Panorama internacional

Japão está criando tensões artificiais sobre Ilhas Curilas, diz Rússia

Maria Zakharova, representante oficial do Ministério das Relações Exteriores da Rússia, criticou a postura do Japão sobre a pertença territorial do arquipélago no Extremo Oriente russo e apontou influência dos EUA.
Sputnik
O Japão está criando tensões artificialmente no que toca à soberania das Ilhas Curilas, afirmou Maria Zakharova, representante oficial do Ministério das Relações Exteriores da Rússia.
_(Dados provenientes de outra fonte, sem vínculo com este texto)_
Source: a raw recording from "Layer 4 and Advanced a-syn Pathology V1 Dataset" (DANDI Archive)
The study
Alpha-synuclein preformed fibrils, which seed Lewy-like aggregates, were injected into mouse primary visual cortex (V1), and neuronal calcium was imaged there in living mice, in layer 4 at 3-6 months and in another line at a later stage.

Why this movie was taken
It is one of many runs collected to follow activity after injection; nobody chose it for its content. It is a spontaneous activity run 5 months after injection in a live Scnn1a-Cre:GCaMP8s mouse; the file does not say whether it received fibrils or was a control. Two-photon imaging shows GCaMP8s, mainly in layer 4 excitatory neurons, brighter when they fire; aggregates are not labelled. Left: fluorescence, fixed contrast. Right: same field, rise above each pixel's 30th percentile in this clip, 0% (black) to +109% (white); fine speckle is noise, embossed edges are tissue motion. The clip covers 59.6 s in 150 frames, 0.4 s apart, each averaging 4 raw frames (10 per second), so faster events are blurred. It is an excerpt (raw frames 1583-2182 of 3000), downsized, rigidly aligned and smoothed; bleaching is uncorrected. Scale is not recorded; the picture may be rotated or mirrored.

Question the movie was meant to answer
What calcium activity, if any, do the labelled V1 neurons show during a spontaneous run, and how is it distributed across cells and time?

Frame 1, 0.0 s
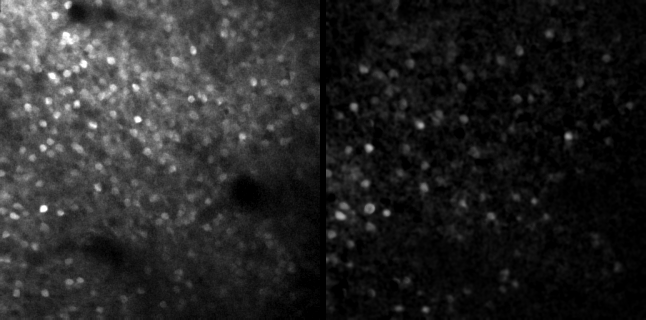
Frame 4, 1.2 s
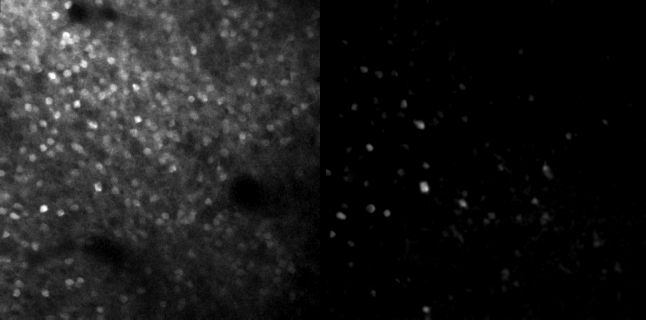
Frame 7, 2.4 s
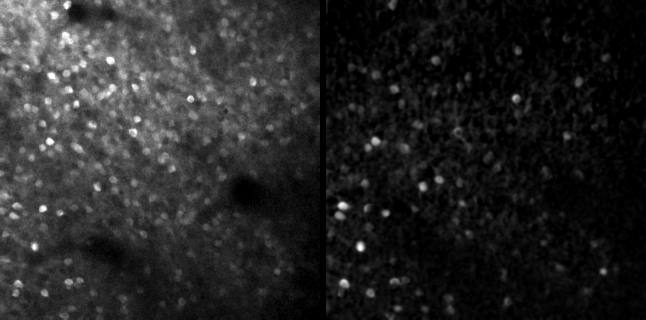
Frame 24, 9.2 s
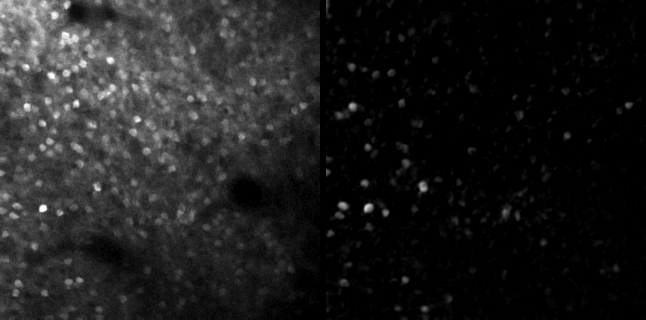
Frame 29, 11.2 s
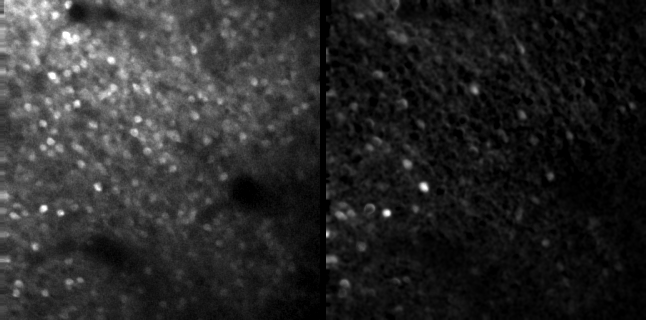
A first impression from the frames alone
The active set at the end partly returns to the set active at the start, after a middle period dominated by other cells. Seen: the soma that bursts at 1.2 s appears to be the same one that is strong at 10.0-11.2 s and again at 53.2-59.6 s, and it is faint or absent in most sheets between about 16.8 and 49 s. A near neighbour that is strong at 2.4-4.8 s is visible again at 52.4-56.0 s. An edge soma strong at 4.8 s returns at 54.8-57.6 s. The soma strong at 11.2-16.8 s reappears weakly at 52.4-53.2 s. The notes treat these as separate events. The summary's statement that strong sets hardly overlap was based on four chosen times and would miss this. Inference: layer 4 may re-engage a loose ensemble tens of seconds later, or move between slow states (roughly 0-20, 21-48 and 50-60 s). The main rival is slow axial drift that leaves and then returns to the starting depth. The ring-shaped cell can be found in all three periods, which argues against a large drift but not a small one.

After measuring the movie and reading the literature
A few neurons return; no group return shown
In one minute of spontaneous activity in mouse visual cortex, a few cells that fired early fell quiet for about half a minute and fired again at the end, but among the clearly active cells the early group did not return more than chance predicts.

Tests that could not be run come first: no depth stack, behaviour, treatment label or full 300 s recording was available. The depth check that could be run came out against the finding: texture outside active cells tracks activity similarity (r=0.89), though other movies behave similarly.

The question was whether the layer 4 cells active at the start of this minute return as a group at the end. What is seen is that some single cells do. After local registration and background subtraction in 325 somata, the cell bursting at 1.2 s stays below 27% above baseline between 16.8 and 49 s and fires again from 50.8 s. A neighbour returns weakly; an edge soma also returns; a fourth cell returns but was not silent between. Three matched footprints show the same somata. The two cells best matching the touching pair do not return, and the best match to the ring-shaped cell has no clear event.

The group claim is not supported. With the clip's own baseline, 3 of 189 active cells fit early-and-late-but-not-middle, against 5.7 expected, and overlap is at chance for nine window choices. At higher thresholds no baseline yields an excess over mirror-shift surrogates. Fast rises show none (p=0.79), in a test that detects about 15 of 61 injected returners but not 10.

Several results go the other way. A lower baseline with a low threshold gives 15 of 228 cells against about 8 expected (p 0.001-0.018). Graded similarity is borderline (p 0.04-0.08), and a cluster of rises near 51 s is enriched in early cells (p=0.037, post hoc). So a weak return exists in small signals. It vanishes when slow components of low-activity cells are removed, and one of three vessels changes mid-clip and recovers, which fits a small focus change but does not prove it.

Other movies are inconsistent: one of three has an excess of the profile (9 against 2.8), perhaps because fewer of its cells are active mid-clip; one has none, and one has fewer returns than expected.

Averaging and alignment cannot make a fixed soma rise within a second; the excerpt does set what counts as start and end. The simplest reading is slow, largely independent episodes with chance recurrence. Slow single-neuron rate changes and spontaneous visual cortex ensembles are already described; nothing new is established, and no disease claim is possible.

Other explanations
1. Small axial (focus) or baseline change producing the weak return: about 20% as the main account of the excess seen at low threshold; under 10% for the named cells.
For: the first reader's own refuting condition is met - similarity of texture outside active somata tracks activity similarity (r=0.89 at lags of 16 s or more), and it dips at about 26-36 s (0.98 to 0.94 to 0.97). The excess is confined to weak changes and goes when two slow components of low-activity cells are removed (p=0.70; this may also remove real activity). One vessel of three shrinks 4-6% mid-clip and recovers.
Against: the coupling is 0.75-0.81 in the other movies, so activity may leak into the mask; two vessels do not follow; quiet-cell first component barely exceeds surrogates (0.269 against 0.253) and is not a simple leave-and-return; named cells rise within 0.8 s with unchanged footprints. No z-stack, so undecided.

2. A real loose subgroup or slow state returning: about 12%. For: three early cells rise at 50.8-51.6 s; the weak excess above. Against: no excess in strong or fast events, main pair missing, other movies inconsistent.

3. Different cells or misregistration: about 2%. Against: footprint r 0.95-0.99.

4. Shared population rate, fewer cells active mid-clip. In other2 this fits (fraction above 0.4: 0.060 first, 0.025-0.034 middle, 0.040 last) and may explain its excess (inference). In the main movie the fractions are flat (0.059-0.074), so not there.

5. Arousal, movement or fibril effect: not testable; no behaviour or treatment recorded.

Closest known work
PMC6458908 (opened, passages only) is nearest: in mouse prefrontal cortex single neurons change rate over tens of seconds, partly tied to arousal and with some anticorrelated; it cites positive and negative arousal coupling in V1. Same: slow, cell-specific changes. Differs: electrophysiology, frontal cortex, 1.5-3 h recordings.

PMC8376248 (opened, passages only): stable and transient spontaneous ensembles in mouse visual cortex. Differs: layer 2/3, days to weeks, statistical ensembles, no fibrils.

PMC8643497 (opened, passages only): fibril-seeded mice, layer 2/3 somatosensory cortex; more spontaneous activity and whisking-linked synchrony, no correlation difference at rest. No test of ensemble return.

PMC7318612 (opened, passages only): axial shifts of microns give false changes of either sign in V1 synapses within 60 s; supports rival 1, though somata are larger.

Left as new: nothing established. Return of a layer 4 group over tens of seconds would be a new detail only if shown.

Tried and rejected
Needed tests that could not be run: the full 3000 raw frames, a z-stack, behaviour, treatment, and the same cells in another run (no field match, peak correlation 0.10).

- Circular-shift surrogates (p=0.54) wrap clip ends together and inflate the null; not relied on.
- Early-late minus the mean of the other two pairs gave p=0.001 and p<0.001 to 0.008 in most main-movie variants, including fast rises at 0.008. Not taken as return: quiet cells and neuropil annuli give p<0.001 too, and it reflects strongly negative middle correlations, not positive early-late ones.
- other3 after component removal gave early-late 0.52, p<0.001, but quiet cells there were -0.53 beforehand, so it may be a subtraction effect.
- Baseline choice: the 50th percentile forbids cells active most of the time and biases against overlap; the 10th biases towards it through unequal cell amplitudes, only partly corrected by mirror-shifts. All are reported.
- Many tests were run without correction.
- Processing: four-frame averaging, rigid alignment and smoothing cannot create sub-second returns in a fixed soma, and I did not measure from the right panel (used only to locate the edge soma). The 60 s excerpt limits what 'return' means: one leave-and-return is not evidence of repetition, and start and end are set by the excerpt.

"Vejam todas as nossas declarações sobre a intensificação da histeria [e] tensão em torno da questão territorial. Segundo me parece, a liderança japonesa, durante todo o tempo que podia ter sido dedicado à construção de relações normais e plenas, econômicas, financeiras e culturais com nosso país, gasta toda a sua energia e paixão com a fixação neste tema. De todas as vezes nos referimos à natureza artificial deste problema e sua intensificação", disse Zakharova em vídeo de domingo (6) no canal Solovyov Live no YouTube.
"E essa artificialidade não surge simplesmente do nada, ela é alimentada. Por quem? Por uma certa parte do sistema político do Japão. Quem está atrás dela? Bem, agora o embaixador dos EUA [Rahm Emanuel] assumiu plenamente e o declarou. Será que tínhamos dúvidas disso? Nunca tivemos quaisquer dúvidas", comentou ela sobre as afirmações do representante norte-americano, que declarou que os EUA e o Japão têm a mesma posição sobre a pertença territorial das Ilhas Curilas do sul.
A representante da chancelaria russa sublinhou que os EUA se beneficiam de "manter esta questão em pé, porque ela impede o lado japonês de começar a implementar uma cooperação abrangente, mutuamente benéfica e promissora com nosso país".
O dia dos "territórios do norte" é comemorado no Japão todos os anos em 7 de fevereiro, no aniversário do Tratado de Shimoda de 1855, que previa a soberania do Japão sobre as ilhas Kunashir, Habomai, Shikotan e Iturup no sul do arquipélago, com as restantes passando a ser administradas pela Rússia.
Em 1956, a URSS e o Japão assinaram uma Declaração Conjunta em que Moscou concordou ponderar a entrega das ilhas Habomai e Shikotan, sendo que as restantes não foram abordadas. A URSS planejava que esta fosse a última palavra no conflito territorial, enquanto o Japão considerava o documento apenas parte da solução da questão.
No entanto, negociações posteriores não conseguiram avançar na resolução do problema, não havendo até hoje um acordo de paz assinado entre Moscou e Tóquio. Há suspeitas de que os EUA ameaçaram com o não retorno de Okinawa ao Japão (o que acabou por acontecer em 1972) se Tóquio não exigisse as Ilhas Curilas do sul. Moscou defende que o arquipélago passou a ser território da URSS após a Segunda Guerra Mundial, passando em seguida à Federação da Rússia.